You might notice @google-cloud/functions-framework as a dependency in the service package even though it is not being used in code imports. It is currently required for Firebase to be able to deploy a PNPM workspace. Without it you will get an error asking you to install the dependency. I don't quite understand how the two are related, but it works.

Running Emulators

For Firebase Functions each service (api and fns) start separate emulators on port 5001 and 5002. The core service (using the firebase-admin api) connects to emulators by setting various environment variables.

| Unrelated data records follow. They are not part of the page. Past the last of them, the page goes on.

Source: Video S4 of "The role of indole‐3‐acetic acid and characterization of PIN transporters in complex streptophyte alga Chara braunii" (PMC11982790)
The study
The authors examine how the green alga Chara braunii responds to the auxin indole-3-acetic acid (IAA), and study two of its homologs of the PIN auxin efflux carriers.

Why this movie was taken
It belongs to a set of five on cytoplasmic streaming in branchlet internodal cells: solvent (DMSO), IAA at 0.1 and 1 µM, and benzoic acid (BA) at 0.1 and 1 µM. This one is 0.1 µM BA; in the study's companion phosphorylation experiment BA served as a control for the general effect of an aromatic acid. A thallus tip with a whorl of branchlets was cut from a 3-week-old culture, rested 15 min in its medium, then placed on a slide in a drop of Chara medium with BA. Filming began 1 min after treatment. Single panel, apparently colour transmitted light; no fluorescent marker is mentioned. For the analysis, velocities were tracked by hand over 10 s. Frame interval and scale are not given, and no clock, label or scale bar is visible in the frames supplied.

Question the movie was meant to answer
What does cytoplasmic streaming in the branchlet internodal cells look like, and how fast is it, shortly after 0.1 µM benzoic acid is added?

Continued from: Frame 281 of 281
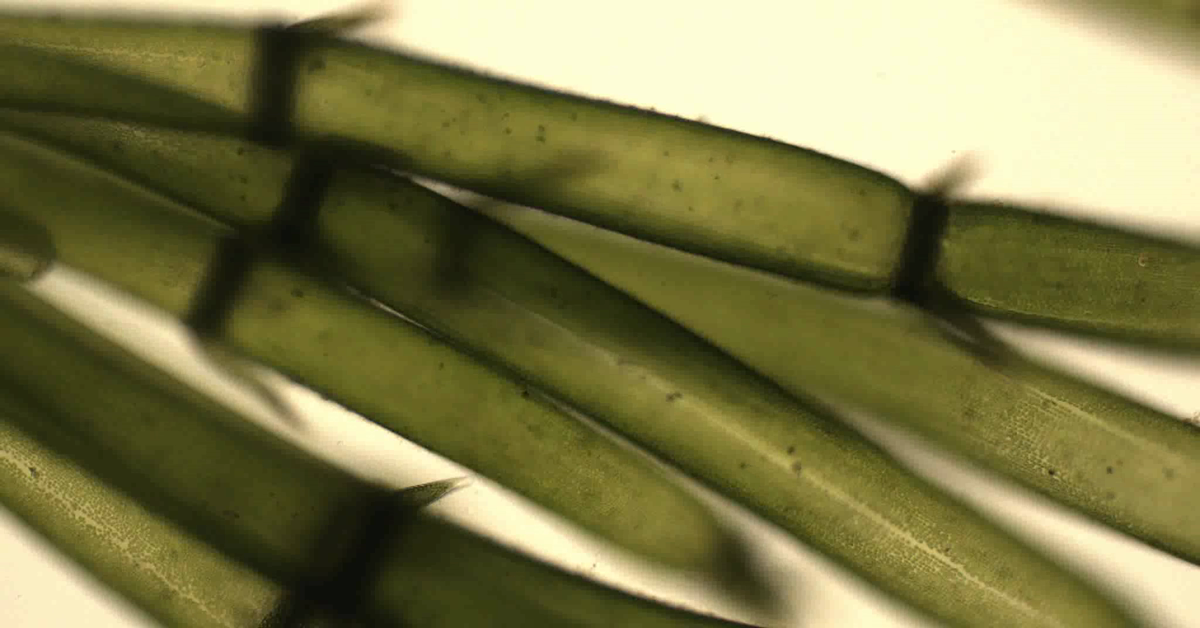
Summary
Each *Chara* branchlet internode circulates its endoplasm in a belt around the vacuole. In characean cells, myosin XI drives this along polarised actin beneath stationary chloroplast rows (PMC4590424). The unlabelled movie shows only inclusions being carried, so the motor is inferred.

Filming began about 1 min after benzoic acid; later times are frame numbers only. Streaming is detectable from the first frames and clear by 24 in four internodes, with both arms of the belt visible in the uppermost branchlet. Its streams stay nearly balanced throughout. Bodies there round the tip-side end wall (95–130 and 175–204) and cross the cell at the basal end (145–204), so the belt turns at both ends, although no tracer is followed through a full lap. Flow continues to 281 without visible arrest, reversal of a stream or progressive slowing.

Bodies in the flanks move at full stream pace and fine granules go no faster. Slow bodies lie near neutral zones. Several that seemed fixed later joined a stream, so they were not anchored.

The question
The movie answers partly. It clearly shows sustained, smooth rotational streaming: opposite streams flank a neutral zone, and inclusions move while nodes and walls stay fixed (frames 24, 84, 130, 164).

Speed is available only in relative terms. Flank bodies cover about 1.1–1.4% of the cell's width per frame in the uppermost branchlet and about 1.6–1.8% in the internode with the neutral line and the one behind it. If the movie spans about 10 s, the tracking window, that is roughly 0.3–0.5 widths per second, but this duration is a guess. Streaming in *C. braunii* is reported at about 70 µm/s (PMC8872768), which this movie cannot confirm without a scale.

In the companion clips (DMSO, 1 µM benzoic acid, both IAA doses), the faster streams move by overlapping amounts per frame, so no gross effect of benzoic acid is seen. That comparison assumes the same magnification and frame rate and rests on one clip per condition. It cannot exclude a modest change.

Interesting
1. Some mid-cell bodies in the uppermost branchlet stand nearly still for the first 50–85 frames, then speed up tipward as they shift toward that flank, and a body near the base of the shorter branchlet drifts baseward, stalls and returns tipward. Inclusions may therefore cross neutral zones and exchange between streams. A weak crosswise circulation is predicted for helical bands (PMC4590424), but that concerns vacuolar flow; cytoplasmic crossing or a change of depth could also do this. The motion is well supported, the cause is not. Particle velocimetry at several focal depths would test it.

2. A side-wall body in the shorter branchlet and a granule in the fourth internode stay exactly in place from frame 1 to 281, while other bodies turn over. They could be wall-attached or held in the cortex, marking material outside the stream. Persistence is fairly certain, location is not. Optical sectioning and gentle centrifugation could separate these possibilities.

3. The close pair beside the neutral line began nearly half a cell's width apart, and the faster body caught the slower one by about frame 250. At least this pair is probably a meeting in shared flow, not a physical link. High-speed tracking would show whether other pairs (frames 95, 130, 214) also separate in shear.

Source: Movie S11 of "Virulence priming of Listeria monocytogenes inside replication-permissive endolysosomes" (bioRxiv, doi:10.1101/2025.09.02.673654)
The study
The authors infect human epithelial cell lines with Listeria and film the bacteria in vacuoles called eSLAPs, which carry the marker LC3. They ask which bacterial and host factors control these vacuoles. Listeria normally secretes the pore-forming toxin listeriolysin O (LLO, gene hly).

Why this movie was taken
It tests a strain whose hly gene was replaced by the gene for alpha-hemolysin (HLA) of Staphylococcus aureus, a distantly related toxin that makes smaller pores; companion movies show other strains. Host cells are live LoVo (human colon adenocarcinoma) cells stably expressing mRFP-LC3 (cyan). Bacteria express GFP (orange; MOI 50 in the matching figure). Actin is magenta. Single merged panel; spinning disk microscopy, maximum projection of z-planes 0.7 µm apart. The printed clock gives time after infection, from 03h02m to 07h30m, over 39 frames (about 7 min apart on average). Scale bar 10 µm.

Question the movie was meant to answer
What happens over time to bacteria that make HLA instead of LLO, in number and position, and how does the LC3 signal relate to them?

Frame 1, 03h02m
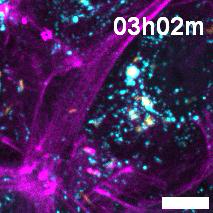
Human LoVo epithelial cells have taken up Listeria and are marking some of the compartments that hold them with LC3. Listeria enters inside a plasma-membrane vacuole. Normally LLO perforates that membrane, so the bacterium can reach the cytosol, divide and recruit host actin through ActA. LC3 can be attached to damaged or stressed vacuole membranes, or to autophagosomes. In eSLAPs, the bacteria stay enclosed by LC3-positive membrane. Here HLA replaces LLO, which tests whether smaller pores can support escape, a lasting LC3-positive vacuole, or neither.

At 3 h the bacteria are in mixed states. In the central cell, several GFP-positive bodies overlap strong mRFP-LC3 in a cluster, probably near the nucleus, and the brightest is a rounded body about 2–3 µm across. This suggests bacteria in LC3-decorated vacuoles, although a projection cannot prove enclosure. Many smaller LC3 puncta without GFP are probably host autophagosomes or other LC3-bearing vesicles. Other bacteria, including a single rod beside the cell's actin-rich border, show little LC3. Below the cluster, two short rod-shaped structures are rich in actin, at least one with some GFP signal. They could be escaped bacteria recruiting actin, or bacteria at entry sites or beneath cortical actin; one frame cannot decide. Growth and movement also remain to be seen.

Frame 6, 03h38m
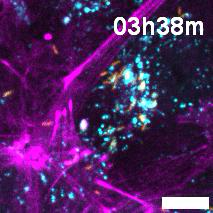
At least one LC3-decorated compartment appears to have opened and let its bacteria out. The brightest GFP- and LC3-positive body stays compact and rounded until 03h24m, moving about 3 µm along with the neighbouring LC3 cluster. By 03h31m its GFP signal is an irregular clump, and by 03h38m several separate rods lie beside the cluster, toward the cell's actin-rich border, with much less LC3 on them, while LC3-rich material stays behind. The body therefore probably held several bacteria, and the abrupt change favours membrane rupture over slow growth. HLA might contribute, but need not: Listeria lacking LLO altogether leaves its entry vacuoles almost as fast as wild type in LoVo cells, where phospholipases and host factors can replace the toxin (PMC7580998). Rods arriving from another focal depth cannot be excluded.

The freed rods show no clear actin coats or tails yet. Elsewhere in the cluster, GFP still overlaps LC3, so not all bacteria have escaped. Near the border, an actin-rich body with LC3 at its edge at 03h31m is probably the one strongly positive for both by 03h38m, perhaps a bacterium being newly targeted.

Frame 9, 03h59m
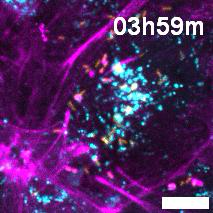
The freed bacteria are now recruiting host actin, which supports the earlier reading that they reached the cytosol. At 03h45m the rods beside the LC3 cluster still lie close together and nearly bare. By 03h52m they have spread toward the cell border and some carry actin, and by 03h59m several have dense actin patches or coats, still with little LC3. ActA on the bacterial surface probably drives this through Arp2/3, since actin can assemble there only once the vacuole membrane no longer shields it. With release seen by 03h31m and actin first clear at 03h52m, the lag is roughly 15–30 minutes at this frame interval, and may reflect ActA accumulating and becoming polarised.

Two streaks suggest actin-driven movement. At 03h52m a GFP signal drawn out over about 4 µm, longer than one rod, runs into a curved actin strand along the border; at 03h59m a straight actin streak beside the brightest LC3 body ends in a GFP-positive tip. Each lasts one frame, so both are only probable comet tails.

Other bacteria remain within the LC3-rich cluster, so two populations coexist. The border body positive for actin and LC3 loses most of its actin by 03h45m and cannot be followed securely afterward, so its targeting remains unproven.

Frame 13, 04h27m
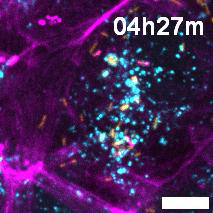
Two fates now run side by side in this cell: some bacteria stay in an LC3-positive vacuole while others remain outside LC3. The brightest compartment, beside the site of the earlier release, persists throughout and from 04h13m resolves into a GFP-positive core about 2 µm across inside an LC3 rim 2.5–3 µm across. This strengthens the case for an enclosed, eSLAP-like vacuole, although neither clear growth nor an intact membrane is shown yet.

Next to it, a rounded body wrapped in actin at 04h06m gains LC3 by 04h13m and is LC3-positive with almost no actin by 04h20m. An actin-rich body near the border similarly gains LC3 by 04h06m, then loses actin and moves inward. Exchange of actin for LC3 in about 15 minutes could be a maturing uptake vacuole or a bacterium being targeted.

The actin-coated rods behave differently: they persist until 04h20m with little LC3, but by 04h27m fewer are evident and several rods are bare. They may have dispersed or lost their actin; the tail seen at 03h59m is gone by 04h06m, so sustained propulsion is unproven. GFP rods also collect among LC3 puncta lower in the cell, where some overlap may only be projection. Net multiplication remains unclear.

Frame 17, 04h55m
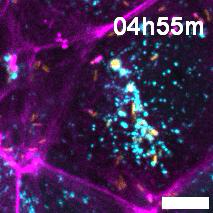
The cell still keeps its two bacterial populations apart, and the enclosed one stays confined. The compartment beside the earlier release site holds together throughout; by 04h55m it is a smooth, round, GFP-bright body about 2–2.5 µm across, with LC3 now only a thin edge and the GFP core slightly brighter. Its diameter barely changes, but half an hour is too short to exclude growth: bacteria doubling every 60–100 minutes would widen a sphere by only about 0.2 µm. The bacteria inside may therefore be dividing, arrested or dying.

Bacteria outside LC3 rarely stay actin-coated. The coated rod on the inner side of this compartment is gone by 04h41m, and an actin-rich body in the lower cluster, beside LC3 from 04h34m, is not evident by 04h48m; one persists near the border. Most peripheral rods are bare and change position between frames, so actin propulsion remains unproven and total numbers show no clear rise.

LC3 vesicles rearrange into a denser strand, probably by microtubule transport. GFP rods lie alongside it, some overlapping LC3, but new capture is not demonstrated.

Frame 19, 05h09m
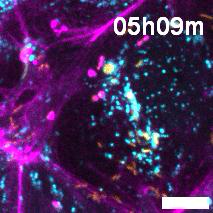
Bacteria outside LC3 are probably recruiting actin again, while the enclosed group stays confined. The actin-rich rod beside the long-lived compartment persists from 04h55m; by 05h02m it has a second actin-rich piece at one end, and by 05h09m a compact body lies apart from it. Deeper in the cell, an irregular GFP- and actin-positive patch at 05h02m is probably the pair of rounded bodies seen there at 05h09m. Separation after division would fit both cases, but so would neighbouring bacteria moving apart. Several bodies show little GFP, so some may be actin-coated host vesicles. None has a clear comet tail.

The compartment remains round and GFP-bright, with LC3 along part of its edge. Its GFP core is about 2.2 µm across at 05h09m against about 2.1 µm at 04h55m, a gain at the limit of resolution that may mark slow growth. LC3 vesicles gather into a clump, then a longer strand. In the lower cluster, GFP overlaps LC3 strongly by 05h09m, possibly reflecting capture or only overlap in projection. Rods near the lower border remain largely bare.

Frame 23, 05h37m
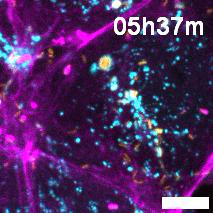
The enclosed bacteria now appear to be multiplying, while actin-rich bodies nearby convert to LC3-positive ones. The old compartment stays round with a patchy LC3 rim, and its GFP core widens from about 2.2 µm at 05h16m to about 2.5 µm at 05h37m without dimming. A vacuole filling with dividing bacteria would do this and fit an eSLAP, though swelling could add to it.

The conversions take roughly 7–15 minutes. Of the pair deeper in the cell, one gains strong mRFP-LC3 by 05h16m and is nearly actin-free by 05h23m; its neighbour seems to follow between 05h23m and 05h30m. The compact body near the compartment acquires LC3 at 05h16m and is probably the LC3 body beside it afterward. This sequence resembles the earlier ones and makes division of free, actin-coated bacteria less likely for the pair. Since GFP is weak, these may be actin-coated uptake or host vesicles, or bacteria being recaptured. Membrane damage could recruit LC3, but whether HLA causes it is untested here.

In the lower cluster, GFP resolves into separate rods, several poor in LC3, which weakens wholesale capture. Bare rods persist without a clear rise in number.

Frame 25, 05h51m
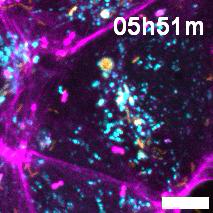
The host cell is building dense actin around new rod-shaped bodies while the old compartment stays confined and keeps growing slowly. A rod about 2.5 µm long becomes evident below the LC3 cluster at 05h44m, beside GFP rods and LC3 puncta, and by 05h51m it is still strongly actin-positive with almost no LC3. Another actin body travels about 5–6 µm from the old compartment's side toward the cell interior without an evident tail, carrying or meeting an LC3 punctum at one end by 05h51m. In the neighbouring cell below, a two-lobed actin body could be a dividing coated bacterium. The rod shapes favour ActA-coated cosytolic bacteria, but weak GFP leaves uptake vacuoles possible, and conversion to LC3 is evidently not always quick.

The compartment is GFP-bright with only patchy LC3, and its core reaches about 2.7 µm by 05h51m, a small step that continues the earlier widening. LC3 vesicles regroup into an upper clump, where some GFP overlaps, and a lower one with little GFP. LC3-poor rods persist, with no clear net multiplication.

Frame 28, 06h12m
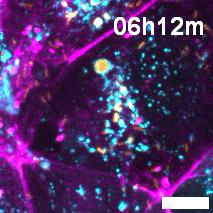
The host cell keeps turning actin-rich bodies over quickly, while the long-lived compartment still holds its growing contents. The rod below the LC3 cluster stays strongly actin-positive at 05h58m but is no longer evident by 06h05m, so its coat lasted only about 15–25 minutes. In the neighbouring cell, an actin body near the shared border gives way at 06h05m to a large LC3 body in almost the same place, probably another conversion, though replacement by a passing vesicle is possible. The two-lobed body there persists to 06h05m without separating, which weakens the division reading. The LC3 punctum no longer accompanies the body that moved inward, so that contact was probably incidental.

The old compartment remains round with patchy LC3, and its GFP core widens from about 2.7 to 2.9 µm over these 20 minutes, consistent with continuing division inside a closed vacuole. LC3 vesicles form a branched strand containing several GFP-positive bodies, while small GFP-free puncta spread across the far side of the cell, perhaps new autophagosomes. Above, the adjoining cell also keeps a compact GFP- and LC3-positive body. Sparse LC3-poor rods persist without clear net multiplication.

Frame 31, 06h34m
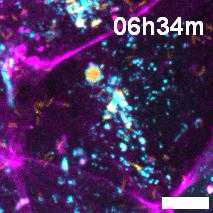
At least two bacteria outside the stable compartment may now be using actin for movement. At 06h20m a curved actin streak about 9 µm long crosses the open cytoplasm, with a thin GFP-positive, LC3-poor tip at its far end and a GFP- and LC3-positive body near the end closer to the LC3 cluster. The LC3-poor tip is the likelier motor, as ActA must be exposed to the cytosol; the other body may only lie in line. By 06h27m this streak is gone, but a straight one about 4–5 µm long appears on the opposite side of the cell, reaching from a group of GFP rods. Both resemble comet tails, yet each lasts one frame, so propulsion is unproven.

At the lower border, a rounded actin body enlarges by 06h20m. By 06h27m a smaller one lies inward with LC3 at its edge, and by 06h34m little actin remains there. If it is the same object, this repeats the earlier conversions and favours a maturing uptake vacuole.

The old compartment drifts slightly and stays round with thin LC3, while its GFP core widens from about 2.9 to 3.2 µm. Bare rods gather on the opposite side of the cell, through movement or local division; overall multiplication remains unproven. Several GFP-positive bodies stay within the LC3 strand.

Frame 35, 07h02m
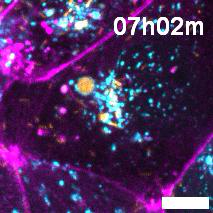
The long-lived compartment goes on enlarging at much the same pace as before. It moves about 3 µm and stays round while its GFP-bright core widens from about 3.2 to 3.5 µm by 07h02m, a volume gain of about a quarter to a third if it is spherical; LC3 remains only a thin, patchy edge, with LC3 vesicles beside it. Bacterial multiplication inside an intact vacuole would explain such steady widening and fit an eSLAP, but swelling or vesicle fusion could also contribute, as individual bacteria are not resolved. Listeria lacking any such toxin lasts in LoVo vacuoles but does not grow there (PMC7580998), so HLA may be standing in for LLO here. LC3 thinning has therefore not meant release.

Outside it, two rounded actin bodies become conspicuous nearby by 06h55m and persist, one with some LC3 overlap by 07h02m, perhaps early conversion. At 06h41m a thin streak trails an actin-rich body across the cytoplasm, another possible comet tail, but it is gone by 06h48m. The adjoining cell accumulates actin bodies near the shared border, whose bacterial content is uncertain. The LC3 strand contracts into a compact clump still containing GFP-positive bodies. Bare rods fluctuate, peaking around 06h48m–06h55m, without a lasting increase.

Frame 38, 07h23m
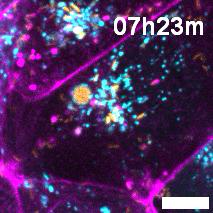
The long-lived compartment keeps widening without a pause. It stays round while drifting slightly, and its GFP-bright core goes from about 3.5 µm at 07h02m to 3.8 µm at 07h23m, grainy and edged by thin, patchy LC3. Packed, dividing bacteria in an intact vacuole would look like this, although individual rods are not resolved. Steady enlargement makes a passing swelling less likely, but does not prove multiplication.

Of the two actin bodies beside it, the upper becomes two-lobed and mixed with LC3 by 07h09m, then is no longer evident by 07h16m, consistent with another rapid conversion. The lower probably drifts inward, still actin-rich but with some LC3 overlap, so conversion is slower there. In the adjoining cell, the dense actin patch gives way to separate round bodies, probably uptake vesicles or coated bacteria.

The LC3 clump loosens into a strand and then a scattered cluster, with several GFP rods still overlapping it, probably through vesicle transport. LC3-poor rods shift position without a lasting increase.

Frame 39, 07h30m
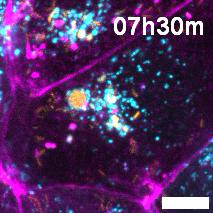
The long-lived compartment ends the movie intact, still GFP-bright and at its widest, about 3.9 µm across, so its enlargement shows no sign of stopping. LC3 is more evident along its edge, as patches on opposite sides. LC3 vesicles might be docking or fusing, or new LC3 might be attaching to its membrane, but vesicles lying against it would look the same in projection. The actin body touching it also overlaps LC3 more.

The inward-moving actin body is probably the one now paler with stronger LC3, continuing its slow conversion. Nearby, a new elongated, two-lobed actin body about 2–2.5 µm long has little LC3, so it could be a coated or dividing bacterium.

Several bacteria still overlap the LC3 cluster, while sparse, mostly dim rods lie outside it. Over 4.5 hours, HLA-producing bacteria thus show some probable release and one lasting, steadily growing LC3-edged vacuole, without clear cytosolic expansion. Because Listeria without LLO persists but does not grow in LoVo vacuoles (PMC7580998), the growth suggests that HLA can support this niche, though one vacuole cannot establish it.

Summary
Human LoVo cells hold Listeria in membrane compartments, mark some with LC3, and build actin around bacteria or vacuoles. HLA replaces LLO here, so escape must rely on smaller pores, bacterial phospholipases or both. At 03h02m several GFP-positive bodies overlapped LC3. Between 03h24m and 03h38m one compact body probably opened; separate, LC3-poor rods appeared beside it and several gained actin by 03h59m, consistent with cytosolic exposure. These coats were short-lived. Streaks at 03h59m, 06h20m and 06h27m resembled comet tails, but each lasted one frame, so motility was never established.

A neighbouring compartment kept its GFP-positive contents together from about 04h13m to 07h30m and grew throughout. Its GFP core measured about 2.0 µm at 04h27m, 2.5 at 05h37m, 3.2 at 06h34m and 3.9 at 07h30m, too gradual to stand out between neighbouring frames. Its LC3 rim thinned to a patchy edge, then became more evident at 07h30m. Meanwhile, several actin-rich bodies lost actin and gained LC3, and LC3 vesicles repeatedly clustered and dispersed.

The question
The movie answers largely, for one cell. HLA-producing bacteria follow two courses. Some lie outside LC3 as sparse rods that spread toward the cell margins: they increase from very few at 03h02m to a plateau by about 04h, after the probable release, and show no clear lasting increase later, whereas LC3-poor bacteria in the companion LLO movie multiply several-fold over the same hours. Others stay in LC3-associated compartments beside the LC3 cluster, and one of these enlarges steadily (04h27m, 05h37m, 06h34m, 07h30m), as expected for an eSLAP with multiplying bacteria, though individual bacteria are unresolved. LC3 forms a rim, then patches, around it, while overlap in the central cluster may be projection. Listeria lacking LLO persists in LoVo vacuoles but does not grow there (PMC7580998), so this growth suggests that HLA can replace LLO in supporting the niche. The compartment also outlasts those shown in the companion LLO and perfringolysin O movies, which open by about 04h41m and 05h22m; single chosen cells cannot show whether smaller pores prolong residence.

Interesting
1. The compartment's GFP core widens from about 2 to 4 µm between 04h27m and 07h30m. If spherical and equally packed, its volume rises about sevenfold, a doubling every 50–65 minutes; if it spreads only sideways, the fourfold gain in area means 70–95 minutes, nearer the roughly 100 minutes reported for LLO-producing bacteria in LoVo eSLAPs (PMC7580998). Swelling or fusion could contribute; confidence is high for enlargement, moderate for multiplication, low for rate. Three-dimensional counts, a division-dilution reporter and a luminal dye would separate these.

2. Actin-rich bodies lose actin as LC3 appears, often within 7–15 minutes (04h06m–04h20m, 05h16m–05h30m). They may be maturing uptake vacuoles or recaptured bacteria. Confidence is moderate for the sequence, low for identity. Faster single-plane imaging with a plasma-membrane marker, galectin-3 and an ActA-deficient strain would test this.

3. Bacteria outside LC3 look dimmer than the enclosed mass, dim further by roughly a third during the movie, and rarely keep actin. They may differ in GFP expression, health or ActA, but packing, bleaching, movement and projection could explain brightness; confidence is low. Single-bacterium GFP measurement, viability reporters and ActA staining would help.

I have stored these in .env files in the respective service packages. Normally you would want to store them in a file that is not part of the repository like .env.local but by placing them in .env I prevent having to give instructions for setting them up just for running the demo.

Secrets

The api service uses a secret for DEMO_API_KEY. To make secrets work with the emulator you currently have to add the secret to .secret.local and also a .env or .env.local file. See this issue for more info. I have placed it in .env which is part of the repo, so you don't have to set anything up, but .env.local is the proper location probably because that file is not checked into git.